You are to retype all of the data exactly as it appears.
START DATASET RECORDS
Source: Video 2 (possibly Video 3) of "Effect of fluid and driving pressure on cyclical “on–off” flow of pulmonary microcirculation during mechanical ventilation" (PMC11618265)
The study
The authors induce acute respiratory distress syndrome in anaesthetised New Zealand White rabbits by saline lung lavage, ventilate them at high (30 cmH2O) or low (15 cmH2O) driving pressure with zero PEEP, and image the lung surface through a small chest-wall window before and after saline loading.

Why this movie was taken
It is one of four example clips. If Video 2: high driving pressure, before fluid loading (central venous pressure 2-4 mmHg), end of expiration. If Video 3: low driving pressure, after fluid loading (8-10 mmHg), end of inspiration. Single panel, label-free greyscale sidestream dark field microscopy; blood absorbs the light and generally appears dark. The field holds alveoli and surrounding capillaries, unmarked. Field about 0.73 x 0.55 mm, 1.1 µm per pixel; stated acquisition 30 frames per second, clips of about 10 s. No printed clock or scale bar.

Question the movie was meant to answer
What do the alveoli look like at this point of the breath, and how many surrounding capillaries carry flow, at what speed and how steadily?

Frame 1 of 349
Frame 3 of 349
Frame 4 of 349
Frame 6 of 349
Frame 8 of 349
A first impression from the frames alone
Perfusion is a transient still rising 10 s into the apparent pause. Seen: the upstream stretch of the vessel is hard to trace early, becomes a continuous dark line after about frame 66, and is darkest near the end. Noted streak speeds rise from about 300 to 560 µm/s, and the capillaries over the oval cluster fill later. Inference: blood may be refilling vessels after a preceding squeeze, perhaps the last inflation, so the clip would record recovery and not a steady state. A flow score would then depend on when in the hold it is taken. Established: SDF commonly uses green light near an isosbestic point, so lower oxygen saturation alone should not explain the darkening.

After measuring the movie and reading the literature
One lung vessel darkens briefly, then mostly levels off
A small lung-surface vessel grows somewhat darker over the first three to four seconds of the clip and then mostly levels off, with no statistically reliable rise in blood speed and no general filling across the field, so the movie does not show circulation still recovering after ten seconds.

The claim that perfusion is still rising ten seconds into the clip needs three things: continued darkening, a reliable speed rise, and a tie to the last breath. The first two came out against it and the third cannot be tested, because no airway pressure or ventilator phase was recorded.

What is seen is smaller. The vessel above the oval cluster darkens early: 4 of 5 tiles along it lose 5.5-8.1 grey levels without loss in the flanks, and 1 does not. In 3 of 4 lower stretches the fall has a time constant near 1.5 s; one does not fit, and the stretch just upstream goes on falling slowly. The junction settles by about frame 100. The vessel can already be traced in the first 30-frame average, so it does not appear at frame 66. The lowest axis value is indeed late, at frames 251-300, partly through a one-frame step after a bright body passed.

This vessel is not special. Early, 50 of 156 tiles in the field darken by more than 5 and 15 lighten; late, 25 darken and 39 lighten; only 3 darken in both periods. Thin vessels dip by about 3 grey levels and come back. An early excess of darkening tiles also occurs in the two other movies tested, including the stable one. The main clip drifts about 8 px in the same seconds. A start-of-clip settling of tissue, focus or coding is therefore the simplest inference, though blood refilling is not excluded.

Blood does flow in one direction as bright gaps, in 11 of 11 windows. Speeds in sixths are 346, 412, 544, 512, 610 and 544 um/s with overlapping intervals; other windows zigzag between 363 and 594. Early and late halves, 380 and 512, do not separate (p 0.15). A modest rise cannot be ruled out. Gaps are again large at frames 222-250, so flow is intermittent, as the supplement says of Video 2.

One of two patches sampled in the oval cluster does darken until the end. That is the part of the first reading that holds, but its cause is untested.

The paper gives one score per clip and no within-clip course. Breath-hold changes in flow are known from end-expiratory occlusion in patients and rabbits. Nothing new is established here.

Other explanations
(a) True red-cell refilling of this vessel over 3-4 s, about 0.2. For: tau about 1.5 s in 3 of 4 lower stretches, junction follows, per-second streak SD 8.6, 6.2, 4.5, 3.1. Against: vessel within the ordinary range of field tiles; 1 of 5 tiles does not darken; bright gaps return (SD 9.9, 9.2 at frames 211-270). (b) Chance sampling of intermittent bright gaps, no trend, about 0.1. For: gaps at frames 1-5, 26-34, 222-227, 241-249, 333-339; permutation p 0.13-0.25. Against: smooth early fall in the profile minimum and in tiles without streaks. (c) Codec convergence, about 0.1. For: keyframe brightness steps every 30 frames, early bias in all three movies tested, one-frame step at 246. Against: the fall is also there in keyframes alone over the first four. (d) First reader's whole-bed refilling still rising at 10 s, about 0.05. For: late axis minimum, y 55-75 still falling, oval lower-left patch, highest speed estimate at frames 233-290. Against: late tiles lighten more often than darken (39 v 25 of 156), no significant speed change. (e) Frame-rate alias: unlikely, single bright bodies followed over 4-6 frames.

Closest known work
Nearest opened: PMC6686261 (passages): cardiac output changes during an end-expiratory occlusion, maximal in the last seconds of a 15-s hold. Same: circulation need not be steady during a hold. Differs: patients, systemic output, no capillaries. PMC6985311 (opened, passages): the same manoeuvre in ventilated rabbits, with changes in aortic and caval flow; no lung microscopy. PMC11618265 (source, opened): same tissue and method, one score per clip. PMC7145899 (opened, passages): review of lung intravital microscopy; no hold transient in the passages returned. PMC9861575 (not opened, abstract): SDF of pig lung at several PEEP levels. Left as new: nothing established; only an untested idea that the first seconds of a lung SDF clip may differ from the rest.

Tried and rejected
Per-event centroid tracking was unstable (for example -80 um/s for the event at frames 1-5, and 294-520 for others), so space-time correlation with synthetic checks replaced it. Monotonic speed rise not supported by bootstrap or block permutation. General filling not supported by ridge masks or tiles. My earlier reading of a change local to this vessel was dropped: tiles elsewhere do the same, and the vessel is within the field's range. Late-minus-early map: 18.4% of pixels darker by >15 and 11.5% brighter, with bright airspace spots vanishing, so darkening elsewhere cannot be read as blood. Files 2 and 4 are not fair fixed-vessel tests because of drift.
END DATASET RECORDS
◆ **REPLY TO THE TASK**:
Source: Video 2 (possibly Video 3) of "Effect of fluid and driving pressure on cyclical “on–off” flow of pulmonary microcirculation during mechanical ventilation" (PMC11618265)
The study
The authors induce acute respiratory distress syndrome in anaesthetised New Zealand White rabbits by saline lung lavage, ventilate them at high (30 cmH2O) or low (15 cmH2O) driving pressure with zero PEEP, and image the lung surface through a small chest-wall window before and after saline loading.

Why this movie was taken
It is one of four example clips. If Video 2: high driving pressure, before fluid loading (central venous pressure 2-4 mmHg), end of expiration. If Video 3: low driving pressure, after fluid loading (8-10 mmHg), end of inspiration. Single panel, label-free greyscale sidestream dark field microscopy; blood absorbs the light and generally appears dark. The field holds alveoli and surrounding capillaries, unmarked. Field about 0.73 x 0.55 mm, 1.1 µm per pixel; stated acquisition 30 frames per second, clips of about 10 s. No printed clock or scale bar.

Question the movie was meant to answer
What do the alveoli look like at this point of the breath, and how many surrounding capillaries carry flow, at what speed and how steadily?

Frame 1 of 349
Frame 3 of 349
Frame 4 of 349
Frame 6 of 349
Frame 8 of 349
A first impression from the frames alone
Perfusion is a transient still rising 10 s into the apparent pause. Seen: the upstream stretch of the vessel is hard to trace early, becomes a continuous dark line after about frame 66, and is darkest near the end. Noted streak speeds rise from about 300 to 560 µm/s, and the capillaries over the oval cluster fill later. Inference: blood may be refilling vessels after a preceding squeeze, perhaps the last inflation, so the clip would record recovery and not a steady state. A flow score would then depend on when in the hold it is taken. Established: SDF commonly uses green light near an isosbestic point, so lower oxygen saturation alone should not explain the darkening.

After measuring the movie and reading the literature
One lung vessel darkens briefly, then mostly levels off
A small lung-surface vessel grows somewhat darker over the first three to four seconds of the clip and then mostly levels off, with no statistically reliable rise in blood speed and no general filling across the field, so the movie does not show circulation still recovering after ten seconds.

The claim that perfusion is still rising ten seconds into the clip needs three things: continued darkening, a reliable speed rise, and a tie to the last breath. The first two came out against it and the third cannot be tested, because no airway pressure or ventilator phase was recorded.

What is seen is smaller. The vessel above the oval cluster darkens early: 4 of 5 tiles along it lose 5.5-8.1 grey levels without loss in the flanks, and 1 does not. In 3 of 4 lower stretches the fall has a time constant near 1.5 s; one does not fit, and the stretch just upstream goes on falling slowly. The junction settles by about frame 100. The vessel can already be traced in the first 30-frame average, so it does not appear at frame 66. The lowest axis value is indeed late, at frames 251-300, partly through a one-frame step after a bright body passed.

This vessel is not special. Early, 50 of 156 tiles in the field darken by more than 5 and 15 lighten; late, 25 darken and 39 lighten; only 3 darken in both periods. Thin vessels dip by about 3 grey levels and come back. An early excess of darkening tiles also occurs in the two other movies tested, including the stable one. The main clip drifts about 8 px in the same seconds. A start-of-clip settling of tissue, focus or coding is therefore the simplest inference, though blood refilling is not excluded.

Blood does flow in one direction as bright gaps, in 11 of 11 windows. Speeds in sixths are 346, 412, 544, 512, 610 and 544 um/s with overlapping intervals; other windows zigzag between 363 and 594. Early and late halves, 380 and 512, do not separate (p 0.15). A modest rise cannot be ruled out. Gaps are again large at frames 222-250, so flow is intermittent, as the supplement says of Video 2.

One of two patches sampled in the oval cluster does darken until the end. That is the part of the first reading that holds, but its cause is untested.

The paper gives one score per clip and no within-clip course. Breath-hold changes in flow are known from end-expiratory occlusion in patients and rabbits. Nothing new is established here.

Other explanations
(a) True red-cell refilling of this vessel over 3-4 s, about 0.2. For: tau about 1.5 s in 3 of 4 lower stretches, junction follows, per-second streak SD 8.6, 6.2, 4.5, 3.1. Against: vessel within the ordinary range of field tiles; 1 of 5 tiles does not darken; bright gaps return (SD 9.9, 9.2 at frames 211-270). (b) Chance sampling of intermittent bright gaps, no trend, about 0.1. For: gaps at frames 1-5, 26-34, 222-227, 241-249, 333-339; permutation p 0.13-0.25. Against: smooth early fall in the profile minimum and in tiles without streaks. (c) Codec convergence, about 0.1. For: keyframe brightness steps every 30 frames, early bias in all three movies tested, one-frame step at 246. Against: the fall is also there in keyframes alone over the first four. (d) First reader's whole-bed refilling still rising at 10 s, about 0.05. For: late axis minimum, y 55-75 still falling, oval lower-left patch, highest speed estimate at frames 233-290. Against: late tiles lighten more often than darken (39 v 25 of 156), no significant speed change. (e) Frame-rate alias: unlikely, single bright bodies followed over 4-6 frames.

Closest known work
Nearest opened: PMC6686261 (passages): cardiac output changes during an end-expiratory occlusion, maximal in the last seconds of a 15-s hold. Same: circulation need not be steady during a hold. Differs: patients, systemic output, no capillaries. PMC6985311 (opened, passages): the same manoeuvre in ventilated rabbits, with changes in aortic and caval flow; no lung microscopy. PMC11618265 (source, opened): same tissue and method, one score per clip. PMC7145899 (opened, passages): review of lung intravital microscopy; no hold transient in the passages returned. PMC9861575 (not opened, abstract): SDF of pig lung at several PEEP levels. Left as new: nothing established; only an untested idea that the first seconds of a lung SDF clip may differ from the rest.

Tried and rejected
Per-event centroid tracking was unstable (for example -80 um/s for the event at frames 1-5, and 294-520 for others), so space-time correlation with synthetic checks replaced it. Monotonic speed rise not supported by bootstrap or block permutation. General filling not supported by ridge masks or tiles. My earlier reading of a change local to this vessel was dropped: tiles elsewhere do the same, and the vessel is within the field's range. Late-minus-early map: 18.4% of pixels darker by >15 and 11.5% brighter, with bright airspace spots vanishing, so darkening elsewhere cannot be read as blood. Files 2 and 4 are not fair fixed-vessel tests because of drift.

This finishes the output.